なぜ北向きの窓で、その先にハクモクレンなのか。それは、わたしがはたちかそこらだった頃の記憶にある。
当時、わたしは湘南海岸沿いの鵠沼で、古い二階建ての木造アパートの一室を借りて住んでいた。築4-50年は経とうかという、風が吹くたびに揺れるようなボロ屋であったが、なにより八千円という家賃が、安サラリーに優しかった。部屋はどうしようもなかったが、大家の趣味で、庭が緑で溢れており、窓辺の光景はなかなかぜいたくな風情であった。
昼は会社に行き、夜は受験勉強をした。望んではいりこんだ社会人生活であったが、やがて飽き足らなくなっていた。働くことがいやになったわけでも、人間関係に悩んだわけでもない。ただ、人生のレールが引かれてしまったような閉塞感があったし、自分の可能性にチャレンジすることなく、ずるずると生きていっていいのだろうか、という漫然とした思いがあった。最初にしたことは、寮を出ることだった。寮には、東北や九州から上京した仲間が多く居たが、そういう温かみに浸かってはいけないと感じた。
親もとを飛び出したという自負心はあったので、4-5年働きながらお金を貯め、国立大に入って獣医になろうと想っていた。沸き立ってくるものを抑えられない青春の一風景が、わたしにもあったということだ。
勤めを終えてから、部屋にもどり、江ノ島までランニングをして、風呂に入り、食事をとって、机に向かう毎日であった。いざ始めてみたものの、勉学の進展ははかばかしくなく、いつも重苦しい壁にぶつかっている気分だった。机に向かうことは、自分自身に向き合うことだった。答えの出ない問いかけを、直球でぶつけ続けた。
結局、この試みは失敗に終わり、わたしは長く会社員生活を続けることになる。だが、こうやって若い時分に自分ひとりで決めて、出口の見えない生活と孤独にあがきながらも、なにものかに挑戦したことは、その後のわたしの心の糧となった。
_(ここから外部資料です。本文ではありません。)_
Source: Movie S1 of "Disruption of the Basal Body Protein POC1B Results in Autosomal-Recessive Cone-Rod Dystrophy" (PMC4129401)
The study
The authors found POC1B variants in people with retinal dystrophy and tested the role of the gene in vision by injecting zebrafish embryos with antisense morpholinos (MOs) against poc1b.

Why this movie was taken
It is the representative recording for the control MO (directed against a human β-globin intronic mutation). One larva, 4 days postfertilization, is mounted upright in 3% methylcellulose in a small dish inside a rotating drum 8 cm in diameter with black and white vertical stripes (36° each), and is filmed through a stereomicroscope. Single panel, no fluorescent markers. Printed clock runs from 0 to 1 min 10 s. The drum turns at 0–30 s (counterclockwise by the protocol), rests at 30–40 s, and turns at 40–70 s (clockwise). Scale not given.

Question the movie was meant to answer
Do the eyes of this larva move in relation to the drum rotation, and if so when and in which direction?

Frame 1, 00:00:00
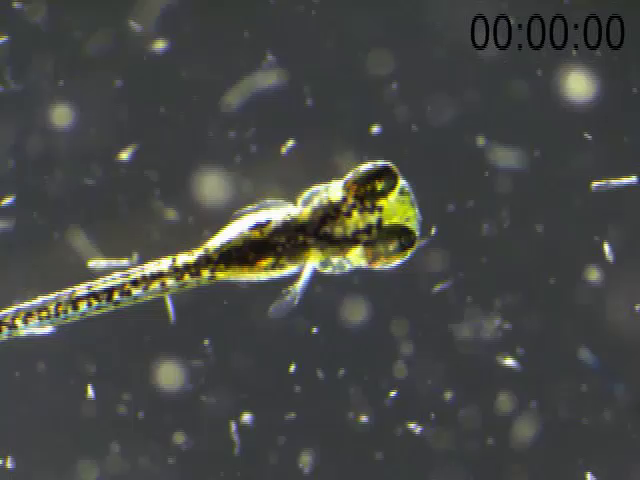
The system is the optokinetic reflex of a 4-day-old zebrafish larva, which turns the eyes with a moving scene to keep its image steady on the retina. At this age vision is known to depend mainly on cones. Their outer segments are modified cilia built from basal bodies, where POC1B sits. Cone signals pass through bipolar and ganglion cells to the pretectum, which detects whole-field motion and drives the oculomotor and abducens neurons. These pull on the medial and lateral rectus muscles, producing slow following turns broken by fast resets in the opposite direction. The drum tests this whole chain, so eye movement shows that it works, while its absence alone would not locate a fault in cones. A control morpholino should leave POC1B intact, though nothing in the frame confirms the treatment.

The larva lies dorsal side up with a straight trunk, melanophores along its back and one pectoral fin held out, so gross development looks normal. Both eyes are large and dark with retinal pigment, and their elongated outlines let their angles be measured against the body axis. This frame gives only a starting posture; whether the eyes are already following the stripes cannot be told yet.

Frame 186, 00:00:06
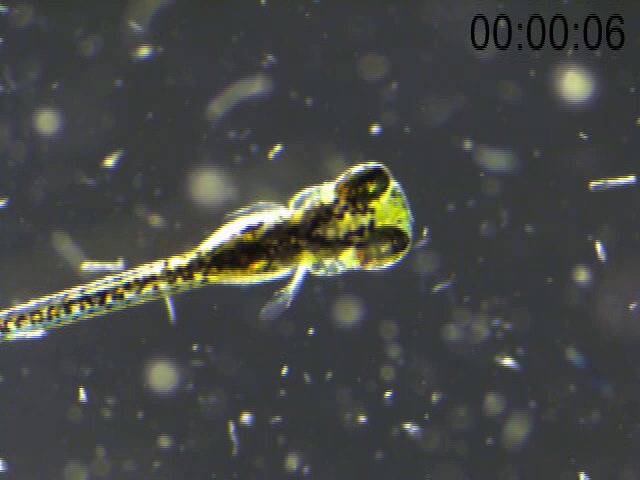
The larva starts optokinetic nystagmus within the first seconds. Both eyes are still until about 1.4 s, then turn slowly counterclockwise relative to the trunk, the left eye's front end swinging outward and the right eye's inward. At 3.1 s they flick back together, follow counterclockwise again and are reset once more at 5.6 s. This frame falls about half a second after that second reset, so the posture resembles the start although two cycles have passed.

The slow direction matches the protocol's drum direction and is what linked following would give, with the left lateral rectus and right medial rectus pulling together. The early pause may be reflex latency or a drum that started a little late; the stripes are out of view. The trunk makes no swimming bend and the pectoral fin keeps its posture. The head and trunk shift together with nearby particles in the medium, which suggests passive carriage in the methylcellulose, so only eye angle relative to the body counts as a visual response.

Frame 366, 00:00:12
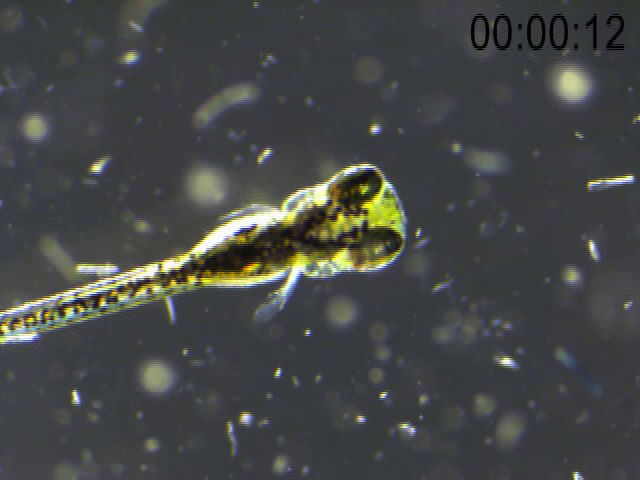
The larva continues its optokinetic nystagmus, so the early cycles were the start of a regular response. From about 6 to 8 s both eyes turn counterclockwise relative to the trunk, the left eye's front end swinging outward and the right eye's inward. They flick back at 8.2 s, turn slowly again until about 11.9 s and are being reset at 12 s, where this frame falls. Cycles last about 2.5 to 4 s, and each return takes only about 0.4 s.

During the slow phase, pretectal motion signals probably drive the left lateral and right medial recti. As the eyes near the end of their range, hindbrain saccade circuits probably switch drive to the opposing muscles, recentring the gaze so tracking can resume. Spontaneous saccades typically alternate sides, so repeated resets in one direction favour visual drive. The slow direction matches the protocol's drum direction, though the stripes are out of view. The trunk and pectoral fin hold their posture, so swimming does not cause this.

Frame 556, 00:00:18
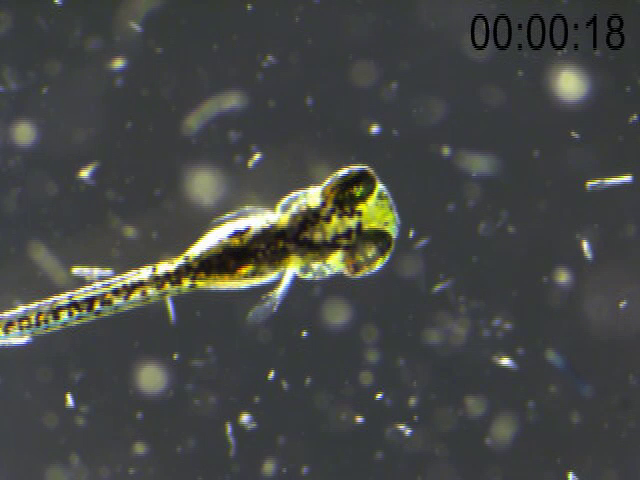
The larva keeps tracking, and its eyes stay coupled. From 12 to 14 s both turn slowly counterclockwise relative to the trunk, and by 15 s they have jumped back. They then turn the same way again until 18 s, when the left eye's front end points well outward and the right eye's inward. This frame therefore catches a slow phase far from centre, with no reset yet.

The repeated cycle of about 3 s supports continuing visual drive. In other zebrafish work, each eye responds best to motion from back to front, so the right eye probably supplies the stronger motion signal here. To move the eyes together, left abducens motor neurons probably contract the left lateral rectus, while abducens internuclear neurons crossing the midline excite the right oculomotor neurons that drive the medial rectus. The body only drifts along with the surrounding particles, and the trunk shows no swimming bend.

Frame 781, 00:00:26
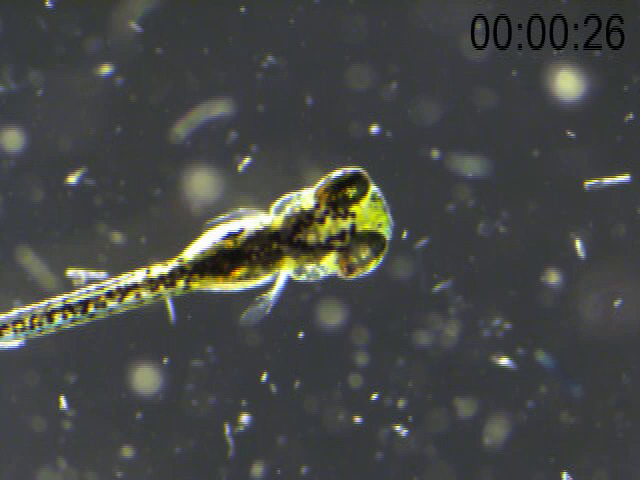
The larva sustains optokinetic nystagmus, but its following slows late in the first rotation. The eyes jump back together at 18.7 s, turn slowly counterclockwise relative to the trunk until about 22.9 s, reset by 23.3 s and follow again until 26 s. This frame catches them far into another slow phase, the left eye's front end outward and the right eye's inward. The cycle from 18.7 to 23 s lasts 4.3 s, against about 2.5 s near the start. The right eye's following speed has fallen by roughly a third, although its resets remain as large.

Slow-phase speed is known to decline during sustained optokinetic stimulation in larvae, which has been attributed to habituation and set-point adaptation [PMC6910917]; that may be happening here, though drum speed cannot be checked. The right eye, which sees back-to-front motion, also turns farther in each cycle than the left, as expected if it supplies the stronger signal. During resets, hindbrain burst neurons probably excite the right abducens pool briefly while inhibition silences the left. The broad 36° stripes demand motion detection rather than fine acuity, so subtle cone defects could escape this test. The trunk remains straight, without swimming.

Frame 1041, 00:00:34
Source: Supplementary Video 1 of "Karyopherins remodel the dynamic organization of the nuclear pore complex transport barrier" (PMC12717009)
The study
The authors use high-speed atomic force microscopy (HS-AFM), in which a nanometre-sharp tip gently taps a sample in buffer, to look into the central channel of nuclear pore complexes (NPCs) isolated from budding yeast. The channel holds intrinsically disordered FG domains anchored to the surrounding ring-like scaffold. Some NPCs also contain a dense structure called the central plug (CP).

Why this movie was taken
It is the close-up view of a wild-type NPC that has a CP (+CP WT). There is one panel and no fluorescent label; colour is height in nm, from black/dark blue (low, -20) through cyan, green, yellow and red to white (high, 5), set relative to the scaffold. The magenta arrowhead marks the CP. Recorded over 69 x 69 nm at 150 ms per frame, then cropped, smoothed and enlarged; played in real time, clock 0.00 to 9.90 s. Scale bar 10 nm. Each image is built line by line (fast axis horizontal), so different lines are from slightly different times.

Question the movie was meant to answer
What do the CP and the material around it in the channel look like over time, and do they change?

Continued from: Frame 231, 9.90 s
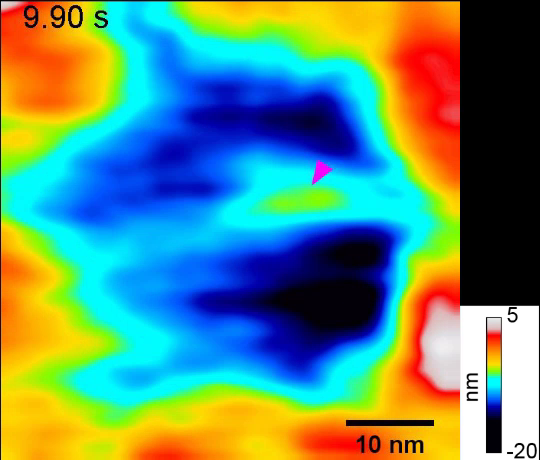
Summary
The yeast NPC scaffold encloses a channel into which anchored, disordered FG nucleoporins extend. Other work shows that these chains hinder large inert molecules, while transport receptors cross by binding FG repeats briefly, each contact probably lasting microseconds [PMC10212546]. Here the central plug sits in this network as a mobile, deformable body. Up to 8.70 s its crest kept within a few nanometres of one site about 10 nm off-centre, apart from a swing or stretch toward the far wall at 4.50 s that reversed by 4.65 s. There it split and regathered (3.60–3.75 s), sank by about 2 nm and recovered within one scan (5.25–5.40 s), and reached its greatest undisturbed height at 7.80 s. From 8.85 s it left this site, spread into ridges at 9.00 s, and appeared alternately near opposite walls. It ended beside the usual wall, about 5 nm from its old site, which stayed open, and 1–2 nm lower than at the start. Around it, low bridges and pockets formed and vanished within one or a few scans, probably as FG chains, perhaps with receptors, remade weak contacts.

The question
The movie answers partly. Both the plug and its surroundings change, often within 150 ms. The plug is compact in many scans (0.00, 3.75, 6.00 s), lobed in others (2.10, 2.55, 7.35 s), and displaced at 4.50 and 8.85 s. Surrounding bridges and pockets rearrange in nearly every scan, for example 3.75–3.90 and 4.05–4.20 s. In the companion movie of a wild-type pore without a plug, low ridges and pockets also change but no compact crest appears, so the surroundings do not need the plug to move. Plug continuity through 9.00–9.60 s is uncertain. Limits: the clearest scan-line streaks (1.35, 6.15, 8.10 s) lie on or within a few nanometres of the plug's lines, so the tip may disturb it; and each scan has nearly the same average height, so rim and channel heights are not independent. Height cannot show whether the plug is cargo, receptors, condensed FG domains or a mixture, and one NPC cannot show how typical this is.

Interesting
First, the plug's usual site faces a recess in the nearest wall, between two raised rim regions (0.00, 3.60, 6.00 s). This could mark a local anchoring point, perhaps a gap between spokes or one FG nucleoporin's base. Confidence is moderate for the site, low for the cause. Mapping plug positions onto aligned spokes in many NPCs, including FG-deletion mutants, would test it.

Second, the plug's crests split, sink and rejoin, suggesting associated parts held by weak contacts. The plug in the companion ΔFG movie does the same, nearly vanishing and returning, so the FG domains deleted there are not needed for it. Confidence is low to moderate, because motion during a scan can double a crest. Faster imaging, rotated scan axes, and receptor removal or addition would help.

Third, a scaffold change comes before the large late excursions. At 7.20 s the rim beside the usual site rises about 2 nm relative to the rest of the rim and stays raised; when the plug leaves at 8.85 s it rises further, to about 3–4 nm in most later scans. Flexing might loosen the plug, plug material might collect on the rim, or accumulated tapping may have damaged tethers or tilted the complex. Confidence is moderate for the order, low for the cause. Lower-force, longer recordings correlating rim height with plug displacement would distinguish these.

予備校の公開模試を渡り歩き、最初の見るも無残な状態から、遅々としながらも、確実にステップアップしていくことは、自信にもつながった。
アパートの玄関先に一本のハクモクレンがあった。受験の季節は、まだうら寒く、空模様もやすまらない。失敗し続ける惨めな気分を、その白い蕾が洗い流してくれる。
モクレンは、硬いままの蕾が宙天にスクッと向かう様が良い。晴天に浮かびあがる姿も悪くはないが、いまにも名残りの小雪が降り出しそうな曇天がことさら似合う。蕾の柔らかな白さが、ぼんやりと輝いているようにみえる。希望が見える。
北向きなのは、光がいつも変わらないからである。朝夕に、あるいは四季おりおりの光陰は、北辺がもっとも優しい。南の陽ざしのように強烈ではなく、恥らうように移ろう。水彩の画布のようである。
北向きのガラス窓のハクモクレンは、わたしがあの頃、自分自身と真っ直ぐに向き合った象徴なのだ。あれからのわたしは、仕事やラグビー、そして家庭とがっぷり組み合ってきた。そして、社会環境に自分自身を適応させて歩んできた。それが、人生のフォースクォーターに立ち、ふたたび自分というものの内面に向き合っていく時期を迎えようとしている。
四季おりおりのモクレンと語り合いながら、そういう時間を過ごしてみたいのである。